Her voice has a little gravel in it, similar to that of Elle King or Morgan Wade, with the melodic grasp of RaeLynn or Tenille Townes. The production is bona fide pop thanks to the man with money in his ears, Shane McAnally, who also has an eye on the spreadsheets and knows where to target Kylie. It’s all Gucci on the song Gucci, which will appeal to the 25-34 demographic who might strike a pose to a clip of the song on TikTok.
The country king of that app is Walker Hayes, who co-wrote and sings backing vocals on Country Anyway. Despite mentioning Miranda Lambert and Tootsie’s lounge, a hangout for songwriters who are down on their luck, is a pop song in the form of a conversation with Kylie’s mama about Nashville.

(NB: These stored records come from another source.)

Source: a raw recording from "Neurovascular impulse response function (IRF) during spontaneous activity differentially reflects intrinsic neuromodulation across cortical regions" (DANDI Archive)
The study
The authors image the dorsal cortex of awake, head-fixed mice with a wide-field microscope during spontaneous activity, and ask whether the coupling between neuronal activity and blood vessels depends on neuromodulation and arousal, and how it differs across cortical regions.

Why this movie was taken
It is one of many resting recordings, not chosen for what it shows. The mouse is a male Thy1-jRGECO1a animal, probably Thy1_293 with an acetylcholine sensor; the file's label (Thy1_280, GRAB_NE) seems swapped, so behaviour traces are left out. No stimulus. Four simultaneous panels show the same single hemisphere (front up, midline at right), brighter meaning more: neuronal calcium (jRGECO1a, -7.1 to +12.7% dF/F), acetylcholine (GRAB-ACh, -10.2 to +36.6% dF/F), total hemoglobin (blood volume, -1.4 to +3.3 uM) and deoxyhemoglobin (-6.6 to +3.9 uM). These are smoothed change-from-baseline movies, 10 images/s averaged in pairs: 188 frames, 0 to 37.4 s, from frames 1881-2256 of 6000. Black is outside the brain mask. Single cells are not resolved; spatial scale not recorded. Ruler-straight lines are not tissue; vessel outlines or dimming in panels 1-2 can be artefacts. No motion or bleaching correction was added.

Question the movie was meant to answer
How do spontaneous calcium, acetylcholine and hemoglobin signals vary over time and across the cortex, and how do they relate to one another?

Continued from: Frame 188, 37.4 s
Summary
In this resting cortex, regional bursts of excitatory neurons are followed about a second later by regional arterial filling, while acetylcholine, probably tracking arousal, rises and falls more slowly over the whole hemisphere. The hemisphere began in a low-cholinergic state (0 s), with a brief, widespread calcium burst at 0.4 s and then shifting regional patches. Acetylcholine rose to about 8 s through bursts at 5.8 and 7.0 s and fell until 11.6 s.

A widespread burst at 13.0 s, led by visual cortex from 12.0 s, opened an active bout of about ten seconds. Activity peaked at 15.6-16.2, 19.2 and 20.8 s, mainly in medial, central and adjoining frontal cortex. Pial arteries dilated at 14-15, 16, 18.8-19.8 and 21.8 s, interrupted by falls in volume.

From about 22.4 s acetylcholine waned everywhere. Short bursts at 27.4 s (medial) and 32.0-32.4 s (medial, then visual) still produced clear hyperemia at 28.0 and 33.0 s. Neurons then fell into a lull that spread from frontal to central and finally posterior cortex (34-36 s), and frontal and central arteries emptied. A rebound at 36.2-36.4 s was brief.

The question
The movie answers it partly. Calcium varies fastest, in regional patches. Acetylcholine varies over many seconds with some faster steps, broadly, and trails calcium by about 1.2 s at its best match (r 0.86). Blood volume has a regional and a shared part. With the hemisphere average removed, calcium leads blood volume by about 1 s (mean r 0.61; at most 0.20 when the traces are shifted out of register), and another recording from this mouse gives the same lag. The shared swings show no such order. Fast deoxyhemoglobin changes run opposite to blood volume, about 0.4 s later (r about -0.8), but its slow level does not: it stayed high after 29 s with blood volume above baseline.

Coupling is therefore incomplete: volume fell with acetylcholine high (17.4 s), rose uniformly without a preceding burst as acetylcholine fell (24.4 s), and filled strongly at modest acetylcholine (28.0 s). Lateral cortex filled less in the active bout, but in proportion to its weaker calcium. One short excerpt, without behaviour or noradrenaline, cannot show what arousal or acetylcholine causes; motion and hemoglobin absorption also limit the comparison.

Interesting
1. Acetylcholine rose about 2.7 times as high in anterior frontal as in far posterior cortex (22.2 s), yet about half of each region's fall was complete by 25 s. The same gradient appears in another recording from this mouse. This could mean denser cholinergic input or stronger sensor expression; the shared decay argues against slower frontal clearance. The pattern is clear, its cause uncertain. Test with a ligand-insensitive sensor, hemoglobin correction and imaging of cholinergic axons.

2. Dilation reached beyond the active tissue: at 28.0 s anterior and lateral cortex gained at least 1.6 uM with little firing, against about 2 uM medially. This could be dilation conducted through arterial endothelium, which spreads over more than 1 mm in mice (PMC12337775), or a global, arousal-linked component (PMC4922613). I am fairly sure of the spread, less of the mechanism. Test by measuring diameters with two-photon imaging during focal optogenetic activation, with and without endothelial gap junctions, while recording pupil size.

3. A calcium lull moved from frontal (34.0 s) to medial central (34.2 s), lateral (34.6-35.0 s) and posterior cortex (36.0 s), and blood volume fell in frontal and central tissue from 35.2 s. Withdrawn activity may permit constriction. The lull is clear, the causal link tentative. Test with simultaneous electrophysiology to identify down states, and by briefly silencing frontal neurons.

It rhymes ‘awesome’ with Boston, Austin and Charleston.
Kylie’s music is a clash between the rural and the urban, the country and the pop. Love Like We’re Drunk is a song that I can hear hen parties bellow on Lower Broadway in Nashville, while Independent With You is a more domestic come-on. Over A Redneck nicks the ‘red-red-redneck’ hook from Boys Round Here and surrounds it with a magnificently produced pop song.

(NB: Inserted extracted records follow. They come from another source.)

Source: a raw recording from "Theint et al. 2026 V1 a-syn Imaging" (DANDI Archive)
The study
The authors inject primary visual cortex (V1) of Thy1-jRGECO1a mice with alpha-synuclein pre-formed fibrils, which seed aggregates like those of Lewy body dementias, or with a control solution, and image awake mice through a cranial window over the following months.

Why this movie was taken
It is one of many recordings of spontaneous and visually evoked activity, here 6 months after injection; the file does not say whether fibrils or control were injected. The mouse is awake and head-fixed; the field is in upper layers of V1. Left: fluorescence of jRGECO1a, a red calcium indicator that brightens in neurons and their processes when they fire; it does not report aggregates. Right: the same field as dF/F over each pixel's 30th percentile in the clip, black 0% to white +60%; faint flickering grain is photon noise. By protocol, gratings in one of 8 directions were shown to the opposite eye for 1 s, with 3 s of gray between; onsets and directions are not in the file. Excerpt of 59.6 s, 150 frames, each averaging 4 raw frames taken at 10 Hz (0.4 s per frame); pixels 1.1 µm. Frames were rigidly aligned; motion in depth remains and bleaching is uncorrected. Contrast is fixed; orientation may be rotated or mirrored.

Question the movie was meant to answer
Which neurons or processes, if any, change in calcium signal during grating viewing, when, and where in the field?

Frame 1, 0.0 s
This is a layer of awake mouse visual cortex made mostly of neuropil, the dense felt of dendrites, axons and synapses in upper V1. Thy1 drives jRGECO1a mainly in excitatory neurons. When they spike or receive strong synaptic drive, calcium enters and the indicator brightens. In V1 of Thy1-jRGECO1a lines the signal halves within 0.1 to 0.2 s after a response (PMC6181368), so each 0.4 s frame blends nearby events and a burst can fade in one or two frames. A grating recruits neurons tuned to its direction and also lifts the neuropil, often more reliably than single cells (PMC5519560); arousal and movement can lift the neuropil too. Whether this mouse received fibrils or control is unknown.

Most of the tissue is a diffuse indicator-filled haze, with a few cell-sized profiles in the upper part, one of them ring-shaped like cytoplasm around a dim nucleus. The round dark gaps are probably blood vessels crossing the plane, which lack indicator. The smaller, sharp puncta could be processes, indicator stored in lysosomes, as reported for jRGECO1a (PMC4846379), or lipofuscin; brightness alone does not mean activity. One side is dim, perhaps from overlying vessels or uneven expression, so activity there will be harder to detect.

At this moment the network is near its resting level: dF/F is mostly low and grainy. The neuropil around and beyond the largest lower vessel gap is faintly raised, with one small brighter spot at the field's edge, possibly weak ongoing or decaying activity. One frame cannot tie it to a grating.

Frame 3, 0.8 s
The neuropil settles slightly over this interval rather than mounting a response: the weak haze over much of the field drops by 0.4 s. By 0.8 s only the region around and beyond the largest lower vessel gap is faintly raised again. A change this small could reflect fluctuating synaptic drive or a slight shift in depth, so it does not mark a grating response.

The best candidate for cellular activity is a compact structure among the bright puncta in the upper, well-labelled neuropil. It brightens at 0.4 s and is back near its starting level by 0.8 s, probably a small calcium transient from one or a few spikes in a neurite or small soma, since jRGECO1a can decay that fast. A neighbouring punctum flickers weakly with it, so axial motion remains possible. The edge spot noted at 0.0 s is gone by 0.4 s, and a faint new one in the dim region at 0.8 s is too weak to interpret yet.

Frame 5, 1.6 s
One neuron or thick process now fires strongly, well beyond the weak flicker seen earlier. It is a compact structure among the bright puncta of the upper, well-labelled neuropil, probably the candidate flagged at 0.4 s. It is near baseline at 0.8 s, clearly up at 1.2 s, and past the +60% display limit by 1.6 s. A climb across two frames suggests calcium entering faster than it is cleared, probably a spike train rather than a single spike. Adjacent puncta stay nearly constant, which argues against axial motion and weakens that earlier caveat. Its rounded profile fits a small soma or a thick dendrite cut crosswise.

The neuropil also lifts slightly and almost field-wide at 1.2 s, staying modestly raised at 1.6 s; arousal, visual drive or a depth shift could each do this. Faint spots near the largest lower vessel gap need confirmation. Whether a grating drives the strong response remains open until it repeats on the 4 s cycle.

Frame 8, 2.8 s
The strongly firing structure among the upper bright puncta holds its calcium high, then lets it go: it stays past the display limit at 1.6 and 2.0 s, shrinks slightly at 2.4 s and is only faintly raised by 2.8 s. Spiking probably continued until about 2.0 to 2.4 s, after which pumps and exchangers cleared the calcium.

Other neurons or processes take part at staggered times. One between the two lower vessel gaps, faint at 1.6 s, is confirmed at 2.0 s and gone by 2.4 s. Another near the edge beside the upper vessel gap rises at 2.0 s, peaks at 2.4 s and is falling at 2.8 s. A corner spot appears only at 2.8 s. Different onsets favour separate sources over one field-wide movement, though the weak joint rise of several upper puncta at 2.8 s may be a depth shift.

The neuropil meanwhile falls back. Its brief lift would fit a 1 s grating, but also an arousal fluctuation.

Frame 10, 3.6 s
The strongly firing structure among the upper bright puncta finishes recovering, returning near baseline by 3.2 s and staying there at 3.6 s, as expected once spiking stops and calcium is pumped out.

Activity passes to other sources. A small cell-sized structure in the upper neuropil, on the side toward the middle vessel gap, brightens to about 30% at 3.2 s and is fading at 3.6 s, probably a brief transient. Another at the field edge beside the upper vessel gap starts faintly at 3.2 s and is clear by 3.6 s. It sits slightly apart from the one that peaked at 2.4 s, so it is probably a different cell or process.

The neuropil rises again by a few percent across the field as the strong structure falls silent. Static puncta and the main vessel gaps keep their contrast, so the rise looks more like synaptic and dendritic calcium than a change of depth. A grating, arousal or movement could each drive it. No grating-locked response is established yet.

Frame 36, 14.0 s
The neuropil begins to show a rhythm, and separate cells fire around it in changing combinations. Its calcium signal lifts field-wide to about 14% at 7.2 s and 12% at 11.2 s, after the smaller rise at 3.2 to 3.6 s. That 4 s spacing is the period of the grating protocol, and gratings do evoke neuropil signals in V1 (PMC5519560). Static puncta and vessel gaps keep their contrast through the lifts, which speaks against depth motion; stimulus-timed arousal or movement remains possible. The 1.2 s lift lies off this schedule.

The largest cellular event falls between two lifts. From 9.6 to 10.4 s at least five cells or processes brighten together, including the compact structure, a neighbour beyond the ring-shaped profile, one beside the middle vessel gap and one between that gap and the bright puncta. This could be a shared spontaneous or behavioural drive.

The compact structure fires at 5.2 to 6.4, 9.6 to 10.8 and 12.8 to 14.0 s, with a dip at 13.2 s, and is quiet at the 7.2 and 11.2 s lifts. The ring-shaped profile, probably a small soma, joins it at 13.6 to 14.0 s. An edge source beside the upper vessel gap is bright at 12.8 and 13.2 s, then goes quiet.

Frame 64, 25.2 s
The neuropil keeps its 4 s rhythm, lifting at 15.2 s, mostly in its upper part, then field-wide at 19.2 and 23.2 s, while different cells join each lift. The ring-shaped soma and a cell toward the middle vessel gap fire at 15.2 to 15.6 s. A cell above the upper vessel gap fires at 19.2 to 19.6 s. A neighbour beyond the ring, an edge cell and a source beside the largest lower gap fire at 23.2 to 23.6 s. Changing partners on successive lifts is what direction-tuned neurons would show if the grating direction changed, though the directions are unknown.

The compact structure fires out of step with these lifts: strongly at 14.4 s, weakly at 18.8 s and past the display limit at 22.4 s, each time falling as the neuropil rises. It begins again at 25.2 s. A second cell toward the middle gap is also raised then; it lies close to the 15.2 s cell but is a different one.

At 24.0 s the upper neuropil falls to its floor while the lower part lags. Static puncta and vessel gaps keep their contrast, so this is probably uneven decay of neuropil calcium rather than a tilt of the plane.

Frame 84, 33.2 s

If He Wanted To He Would is a lovely bit of sisterly advice, while the great Nash Overstreet from Hot Chelle Rae helped her write Mean Girls, which seems like a teen version of Girl Goin’ Nowhere by Ashley McBryde. It is a shame she couldn’t shoehorn the name Gretchen Wieners into the song.
Kylie is making the music Jillian used to make, and that is the circle of life in country music.